だからそんな事は夢のまた夢。止まるときは死んだ時ね。それに帰る場所はあるよ?」
そう語る彼女を鼻で笑って俺は黙ってタバコに火をつける。

そんな俺を黙って見つめる彼女と目線が合った時、彼女はニッコリと笑った。
「ちゃんと、ここには帰ってくるでしょう?」
そう言いながら。



「ねえ、阿近。何だかすごく眠いの。今日はここで寝て帰ってもいい?」
「ああ、勝手にしろよ。」
彼女は落ちかけているまぶたを無理にこじ開けようとしながらそういった。
俺の言葉に安心したのか、煙草を吸い終える頃には彼女はぐっすりと眠っていて規則正しく胸を上下させている。安心しきっている寝顔はまるで子どもだ。

俺は台所の小瓶を思い浮かべてにやりと笑った。
一口二口飲めばその効果を充分に発揮するというのに彼女はそれを飲み干した。ペットボトルの中に溶かし込んだ、俺の愛を飲み干した。どうなるかは俺にも分からない。

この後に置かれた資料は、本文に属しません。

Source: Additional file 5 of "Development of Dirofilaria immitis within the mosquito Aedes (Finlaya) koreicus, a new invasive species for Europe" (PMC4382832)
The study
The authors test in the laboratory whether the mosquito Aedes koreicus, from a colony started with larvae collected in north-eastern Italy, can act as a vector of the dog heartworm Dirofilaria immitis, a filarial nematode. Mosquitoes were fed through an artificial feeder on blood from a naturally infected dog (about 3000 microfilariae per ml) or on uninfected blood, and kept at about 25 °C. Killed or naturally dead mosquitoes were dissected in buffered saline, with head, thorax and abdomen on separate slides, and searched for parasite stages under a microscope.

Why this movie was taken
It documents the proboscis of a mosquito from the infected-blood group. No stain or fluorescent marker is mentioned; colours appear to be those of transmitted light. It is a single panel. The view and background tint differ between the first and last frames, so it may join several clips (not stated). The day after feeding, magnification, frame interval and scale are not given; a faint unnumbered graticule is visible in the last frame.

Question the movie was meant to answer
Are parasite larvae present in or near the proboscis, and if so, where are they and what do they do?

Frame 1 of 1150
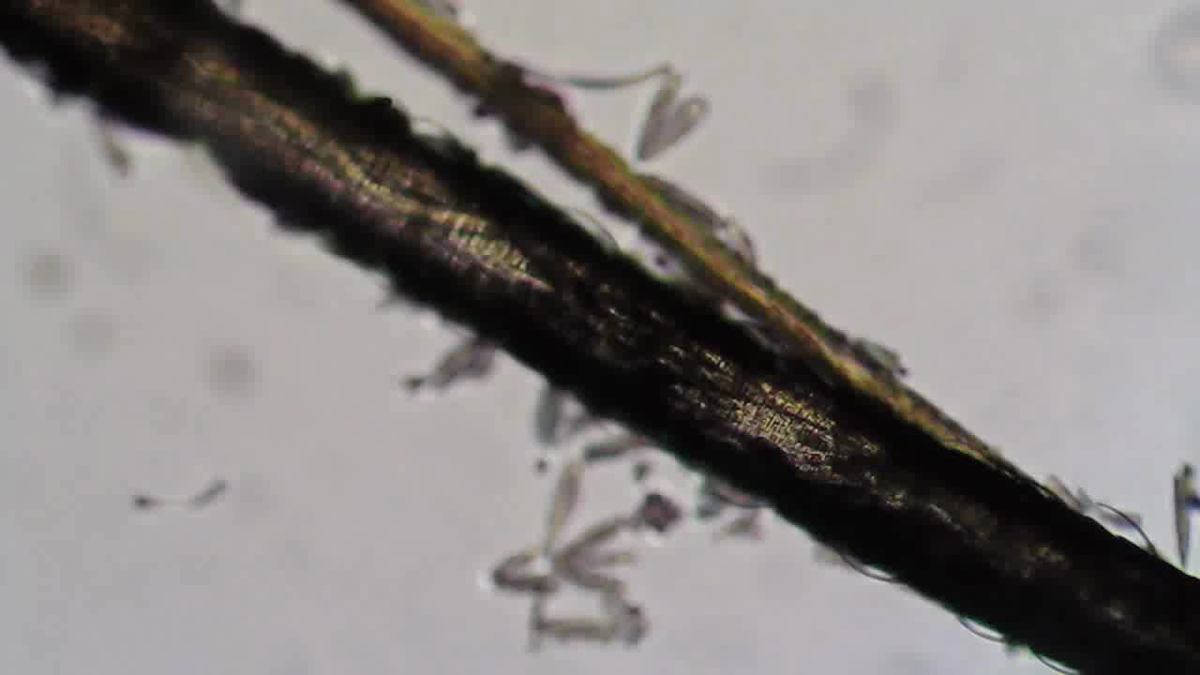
The mosquito's proboscis is the exit route that *Dirofilaria immitis* must reach to be transmitted. Its dark, scale-covered sheath, the labium, is a hollow cuticular tube containing haemolymph, muscle, nerves and tracheae. The slender, smoother amber rod alongside is probably the stylet bundle, lifted out of the labial groove during dissection. In a normal bite, the labium bends back while the stylets pierce skin, draw blood and deliver saliva.

In known vectors, ingested microfilariae leave the midgut, develop to infective third-stage larvae (L3) in the Malpighian tubules, and then travel through the haemocoel to the head and labium. During feeding, L3 break out, mostly near the labium's tip, onto the skin in a drop of haemolymph and enter through the bite wound. They do not travel down the salivary channel. Live larvae here would therefore suggest that *Ae. koreicus* lets the parasite complete its development and migration.

At this moment no larva can be identified. Pigmented cuticle and overlapping scales block most of the light, so a worm inside could be hidden. The finely striped bright patches are probably ridged scales or cuticle, though underlying muscle is possible. The paddle-shaped pieces outside are shed scales, not parasites. Sustained bending or gliding within the sheath would be the telling evidence.

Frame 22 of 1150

女なんて掃いて捨てるほどいる。幸い苦労したことだってない。
だけどどうしても彼女がいいんだ。
俺は彼女の足首に重たい足枷をはめ、ベットの脚と繋ぐ。

泳ぎをやめた回遊魚が、結果として死を迎えるとしても、それでも彼女をここに留めておきたい。
誰の目にも触れることなく、俺からの愛だけで生きていけばいい。
こんなどうしようもない女をこんな手段でつなぎ止めようとする俺の方がよっぽど病気だ。

ああ俺も眠い。
目線の端に水槽をおき、耳元でそっと囁いて何も知らずに薄く笑いを浮かべる彼女の唇にキスをする。
そして俺も隣でまぶたをそっと落とした。
水槽だけがこの部屋に妖しく光っていた。